• _AIM OF THE TASK_:
Only the pictures should be left out; write out all other data exactly.

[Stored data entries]
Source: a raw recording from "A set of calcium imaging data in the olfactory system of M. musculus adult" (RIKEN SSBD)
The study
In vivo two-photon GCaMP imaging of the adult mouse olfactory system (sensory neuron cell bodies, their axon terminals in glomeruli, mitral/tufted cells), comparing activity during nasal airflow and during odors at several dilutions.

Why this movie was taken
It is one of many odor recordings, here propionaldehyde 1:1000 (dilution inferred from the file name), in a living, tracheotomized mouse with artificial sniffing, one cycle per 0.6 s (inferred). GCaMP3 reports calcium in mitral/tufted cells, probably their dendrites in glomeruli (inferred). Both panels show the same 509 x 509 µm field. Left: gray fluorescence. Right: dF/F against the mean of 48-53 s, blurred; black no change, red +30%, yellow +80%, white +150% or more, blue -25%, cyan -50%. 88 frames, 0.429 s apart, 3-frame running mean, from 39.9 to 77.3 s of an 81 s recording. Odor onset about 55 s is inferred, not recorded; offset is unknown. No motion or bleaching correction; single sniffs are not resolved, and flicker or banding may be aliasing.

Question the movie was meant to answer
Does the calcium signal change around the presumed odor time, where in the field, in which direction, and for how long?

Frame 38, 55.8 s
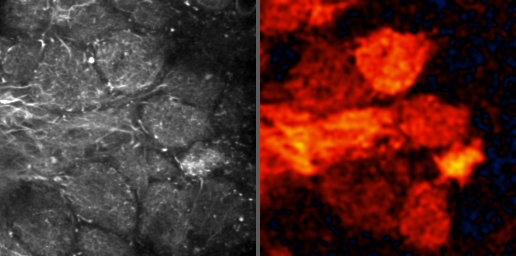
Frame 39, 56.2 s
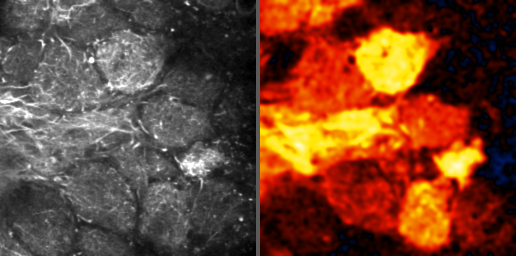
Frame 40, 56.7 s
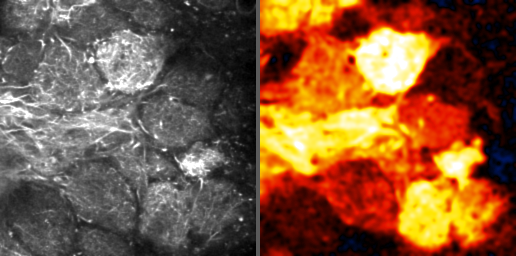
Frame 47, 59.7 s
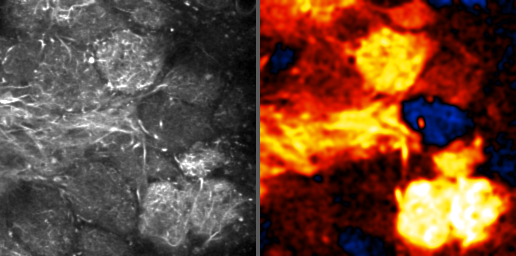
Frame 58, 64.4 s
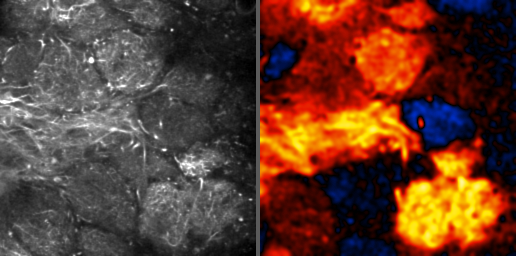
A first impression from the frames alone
Onset order and offset order do not fit one sensitivity ranking: the last strong recruit outlasts the early ones. Seen: the fibrous, small bright and large upper glomeruli are strongly active by 55.8 s and collapse between 67.4 and 69.6 s. The right member of the pair is near or slightly below reference at 55.8 s and strongly active only at 56.7 s, yet remains near +55% at 70.0 s and near +25% at 74.7 s. If residual odor on more sensitive receptors explained persistence, the persistent glomeruli would be expected to start early, and this one starts late. Inference: persistence may come from a different chemical or slow process. One candidate is a metabolite: nasal mucus enzymes convert some aldehydes to acids and alcohols and this alters mouse glomerular maps (established: Nagashima and Touhara, 2010), so propionic acid could arrive late and clear slowly. Slow receptor deactivation, delayed access in the epithelium or self-sustained tuft firing are alternatives. The left member started early, so the two may not share a mechanism.

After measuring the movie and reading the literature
Two late glomeruli outlast the odor
In three repeats of one odor in one mouse, two neighbouring units of the smell centre rose later than three strongly active ones, showed little sniff rhythm during the odor, and stayed active with a clearer sniff rhythm for at least several seconds after those three had switched off.

What cannot be tested comes first: there is no odor or sniff trace, dilution series, propionic acid, enzyme block, sensory-terminal movie or blank. The cause is therefore untested. All counts come from one field in one mouse, with three presentations.

The timing is real. In 3 of 3 trials the right member of the lower pair is near baseline when the fibrous, small bright and large upper glomeruli are already strongly active, and both pair members remain active after those three collapse. Two facts narrow the reader's claim. The left member starts with the fast group and persists most, so late start is not required. Within the pair, the earlier starter is also the longer lasting. A single ranking fails only between the pair and the fast three.

The pair also rises again at offset, clearly in 4 of 6 glomerulus-trials but weakly in trial 9.

Sniffs are not resolved, but a 0.6 s cycle should alias to 0.285 cycles per frame. That component is strong in the fast three during odor (9 of 9) and weak in the pair (6 of 6); weak is not absent, as 3 of 6 pass a nominal noise test. After offset it is clear in the pair in 6 of 6, and the difference remains at similar fluorescence. It is not a rule for all persistent glomeruli: a top-left patch that outlasts the odor goes the other way, and two others show no consistent change.

The running mean shrinks this component to a fifth and smears onset by about a frame, but does so equally before and after offset. Drift, clipping and scan order do not explain the results. The excerpt ends before the left member recovers.

My reading, at about 0.5, is that residual odor, or acid newly made from it, is renewed by each inhalation and acts on sensitive receptors whose input was too strong to follow sniffs during the odor. The nearest opened paper, PMC8059884, already reports prolonged post-odor input and loss of inhalation coherence with rising concentration, so regained coupling during clearance is expected. A preprint, PMC13684750, reports late, weakly modulated responses to esters and aldehydes in acid-sensitive glomeruli, and that the most ester-sensitive glomeruli are not the earliest. This undercuts the premise that sensitive glomeruli must start early and keeps metabolism open for the late start, although its lags are shorter. A slow tonic metabolite pool alone fits the post-odor rhythm poorly; sustained firing modulated by airflow is not excluded.

What is left as new is small: a within-trial rise in sniff coupling at offset, in one pair. The source paper could not be read and may plot these trials.

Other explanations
1) Slow tonic metabolite pool alone (reader's candidate), about 0.2. For: late and weakly coupled in odor, the signature PMC13684750 reports. Against: coupling rises after offset (6 of 6); reported lags 0.05-0.2 s against 0.4-1 s here; modelled decay sub-second.
2) Release from lateral inhibition or OFF response, about 0.15. For: rebound coincides with the fast group's collapse. Against: pair already active in odor; does not itself supply drive for many seconds.
3) Self-sustained tuft firing or slow receptor shut-off, about 0.1. Against: simple forms predict smooth decay. Not excluded, since airflow could modulate an internally sustained state.
4) Airflow responses enhanced after odor, about 0.05. Against: no sniff component above noise in the pair before odor.
5) Artefact, <0.03 for order and persistence, about 0.1 for the sniff-rhythm reading, because the rate is inferred and no sniff trace exists.

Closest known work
PMC8059884 (opened at passages), nearest: mitral/tufted glutamate input includes prolonged increases returning slowly after offset, tonic and sniff-coupled glomeruli side by side, and coherence falling with concentration. Differs: glutamate, concentrations compared between presentations; the passages read do not show coupling returning after offset within a trial.
PMC13684750 (preprint, opened): esters and aldehydes reach acid-sensitive glomeruli 50-200 ms late with weak modulation, and the most ester-sensitive glomeruli are not earliest. Differs: awake, natural breathing; no seconds-long persistence in passages read.
PMC13066794 (opened at passages): post-odor mitral/tufted activity lasting seconds, ON and OFF ensembles anticorrelated; here the pair is active in both.
PMC3578271 (opened at passages): OFF responses in juxtaglomerular cells.
PMC9352350 and PMC11908152 (opened): no offset result found with the words used. Nagashima and Touhara 2010: not opened, lead only.
Left as new: only the within-trial rise in coupling at offset in a late pair.

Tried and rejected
Drift <=0.2 px; clipping <=0.2% in the pair, about 4% in upper at peak in trial 9. Scan order: L and Rt share rows, scanned late, so it cannot create Rt's lag behind L; correcting rows in the half-rise maps kept the order. The 3-frame mean smears onset by about one frame and cuts the 0.285 component to 0.19 of its size, equally for all glomeruli and before and after offset, so it cannot make the contrast but makes weak coupling hard to see. The excerpt ends at 77.3 s, before L returns to baseline, so total duration is unknown. Frame aliasing creates the slow frequency; its assignment to sniffing is inferred.
Early inhibitory dip in Rt: -0.05 in trials 7 and 8, none in trial 9, not claimed. General rule 'late means persistent': block Spearman 0.48-0.59, but blocks are not independent and L breaks it. 'Uncoupled means persistent' (Spearman -0.50 to -0.76): same dependence, and top-left is a counterexample. Constant phase across trials (L-post minus fibrous-odor 2.77, 2.50, 2.50 rad) is suggestive only, as it depends on the assumed frequency.

• _RESULT BELOW_:
Source: a raw recording from "A set of calcium imaging data in the olfactory system of M. musculus adult" (RIKEN SSBD)
The study
In vivo two-photon GCaMP imaging of the adult mouse olfactory system (sensory neuron cell bodies, their axon terminals in glomeruli, mitral/tufted cells), comparing activity during nasal airflow and during odors at several dilutions.

Why this movie was taken
It is one of many odor recordings, here propionaldehyde 1:1000 (dilution inferred from the file name), in a living, tracheotomized mouse with artificial sniffing, one cycle per 0.6 s (inferred). GCaMP3 reports calcium in mitral/tufted cells, probably their dendrites in glomeruli (inferred). Both panels show the same 509 x 509 µm field. Left: gray fluorescence. Right: dF/F against the mean of 48-53 s, blurred; black no change, red +30%, yellow +80%, white +150% or more, blue -25%, cyan -50%. 88 frames, 0.429 s apart, 3-frame running mean, from 39.9 to 77.3 s of an 81 s recording. Odor onset about 55 s is inferred, not recorded; offset is unknown. No motion or bleaching correction; single sniffs are not resolved, and flicker or banding may be aliasing.

Question the movie was meant to answer
Does the calcium signal change around the presumed odor time, where in the field, in which direction, and for how long?

Frame 38, 55.8 s
Frame 39, 56.2 s
Frame 40, 56.7 s
Frame 47, 59.7 s
Frame 58, 64.4 s
A first impression from the frames alone
Onset order and offset order do not fit one sensitivity ranking: the last strong recruit outlasts the early ones. Seen: the fibrous, small bright and large upper glomeruli are strongly active by 55.8 s and collapse between 67.4 and 69.6 s. The right member of the pair is near or slightly below reference at 55.8 s and strongly active only at 56.7 s, yet remains near +55% at 70.0 s and near +25% at 74.7 s. If residual odor on more sensitive receptors explained persistence, the persistent glomeruli would be expected to start early, and this one starts late. Inference: persistence may come from a different chemical or slow process. One candidate is a metabolite: nasal mucus enzymes convert some aldehydes to acids and alcohols and this alters mouse glomerular maps (established: Nagashima and Touhara, 2010), so propionic acid could arrive late and clear slowly. Slow receptor deactivation, delayed access in the epithelium or self-sustained tuft firing are alternatives. The left member started early, so the two may not share a mechanism.

After measuring the movie and reading the literature
Two late glomeruli outlast the odor
In three repeats of one odor in one mouse, two neighbouring units of the smell centre rose later than three strongly active ones, showed little sniff rhythm during the odor, and stayed active with a clearer sniff rhythm for at least several seconds after those three had switched off.

What cannot be tested comes first: there is no odor or sniff trace, dilution series, propionic acid, enzyme block, sensory-terminal movie or blank. The cause is therefore untested. All counts come from one field in one mouse, with three presentations.

The timing is real. In 3 of 3 trials the right member of the lower pair is near baseline when the fibrous, small bright and large upper glomeruli are already strongly active, and both pair members remain active after those three collapse. Two facts narrow the reader's claim. The left member starts with the fast group and persists most, so late start is not required. Within the pair, the earlier starter is also the longer lasting. A single ranking fails only between the pair and the fast three.

The pair also rises again at offset, clearly in 4 of 6 glomerulus-trials but weakly in trial 9.

Sniffs are not resolved, but a 0.6 s cycle should alias to 0.285 cycles per frame. That component is strong in the fast three during odor (9 of 9) and weak in the pair (6 of 6); weak is not absent, as 3 of 6 pass a nominal noise test. After offset it is clear in the pair in 6 of 6, and the difference remains at similar fluorescence. It is not a rule for all persistent glomeruli: a top-left patch that outlasts the odor goes the other way, and two others show no consistent change.

The running mean shrinks this component to a fifth and smears onset by about a frame, but does so equally before and after offset. Drift, clipping and scan order do not explain the results. The excerpt ends before the left member recovers.

My reading, at about 0.5, is that residual odor, or acid newly made from it, is renewed by each inhalation and acts on sensitive receptors whose input was too strong to follow sniffs during the odor. The nearest opened paper, PMC8059884, already reports prolonged post-odor input and loss of inhalation coherence with rising concentration, so regained coupling during clearance is expected. A preprint, PMC13684750, reports late, weakly modulated responses to esters and aldehydes in acid-sensitive glomeruli, and that the most ester-sensitive glomeruli are not the earliest. This undercuts the premise that sensitive glomeruli must start early and keeps metabolism open for the late start, although its lags are shorter. A slow tonic metabolite pool alone fits the post-odor rhythm poorly; sustained firing modulated by airflow is not excluded.

What is left as new is small: a within-trial rise in sniff coupling at offset, in one pair. The source paper could not be read and may plot these trials.

Other explanations
1) Slow tonic metabolite pool alone (reader's candidate), about 0.2. For: late and weakly coupled in odor, the signature PMC13684750 reports. Against: coupling rises after offset (6 of 6); reported lags 0.05-0.2 s against 0.4-1 s here; modelled decay sub-second.
2) Release from lateral inhibition or OFF response, about 0.15. For: rebound coincides with the fast group's collapse. Against: pair already active in odor; does not itself supply drive for many seconds.
3) Self-sustained tuft firing or slow receptor shut-off, about 0.1. Against: simple forms predict smooth decay. Not excluded, since airflow could modulate an internally sustained state.
4) Airflow responses enhanced after odor, about 0.05. Against: no sniff component above noise in the pair before odor.
5) Artefact, <0.03 for order and persistence, about 0.1 for the sniff-rhythm reading, because the rate is inferred and no sniff trace exists.

Closest known work
PMC8059884 (opened at passages), nearest: mitral/tufted glutamate input includes prolonged increases returning slowly after offset, tonic and sniff-coupled glomeruli side by side, and coherence falling with concentration. Differs: glutamate, concentrations compared between presentations; the passages read do not show coupling returning after offset within a trial.
PMC13684750 (preprint, opened): esters and aldehydes reach acid-sensitive glomeruli 50-200 ms late with weak modulation, and the most ester-sensitive glomeruli are not earliest. Differs: awake, natural breathing; no seconds-long persistence in passages read.
PMC13066794 (opened at passages): post-odor mitral/tufted activity lasting seconds, ON and OFF ensembles anticorrelated; here the pair is active in both.
PMC3578271 (opened at passages): OFF responses in juxtaglomerular cells.
PMC9352350 and PMC11908152 (opened): no offset result found with the words used. Nagashima and Touhara 2010: not opened, lead only.
Left as new: only the within-trial rise in coupling at offset in a late pair.

Tried and rejected
Drift <=0.2 px; clipping <=0.2% in the pair, about 4% in upper at peak in trial 9. Scan order: L and Rt share rows, scanned late, so it cannot create Rt's lag behind L; correcting rows in the half-rise maps kept the order. The 3-frame mean smears onset by about one frame and cuts the 0.285 component to 0.19 of its size, equally for all glomeruli and before and after offset, so it cannot make the contrast but makes weak coupling hard to see. The excerpt ends at 77.3 s, before L returns to baseline, so total duration is unknown. Frame aliasing creates the slow frequency; its assignment to sniffing is inferred.
Early inhibitory dip in Rt: -0.05 in trials 7 and 8, none in trial 9, not claimed. General rule 'late means persistent': block Spearman 0.48-0.59, but blocks are not independent and L breaks it. 'Uncoupled means persistent' (Spearman -0.50 to -0.76): same dependence, and top-left is a counterexample. Constant phase across trials (L-post minus fibrous-odor 2.77, 2.50, 2.50 rad) is suggestive only, as it depends on the assumed frequency.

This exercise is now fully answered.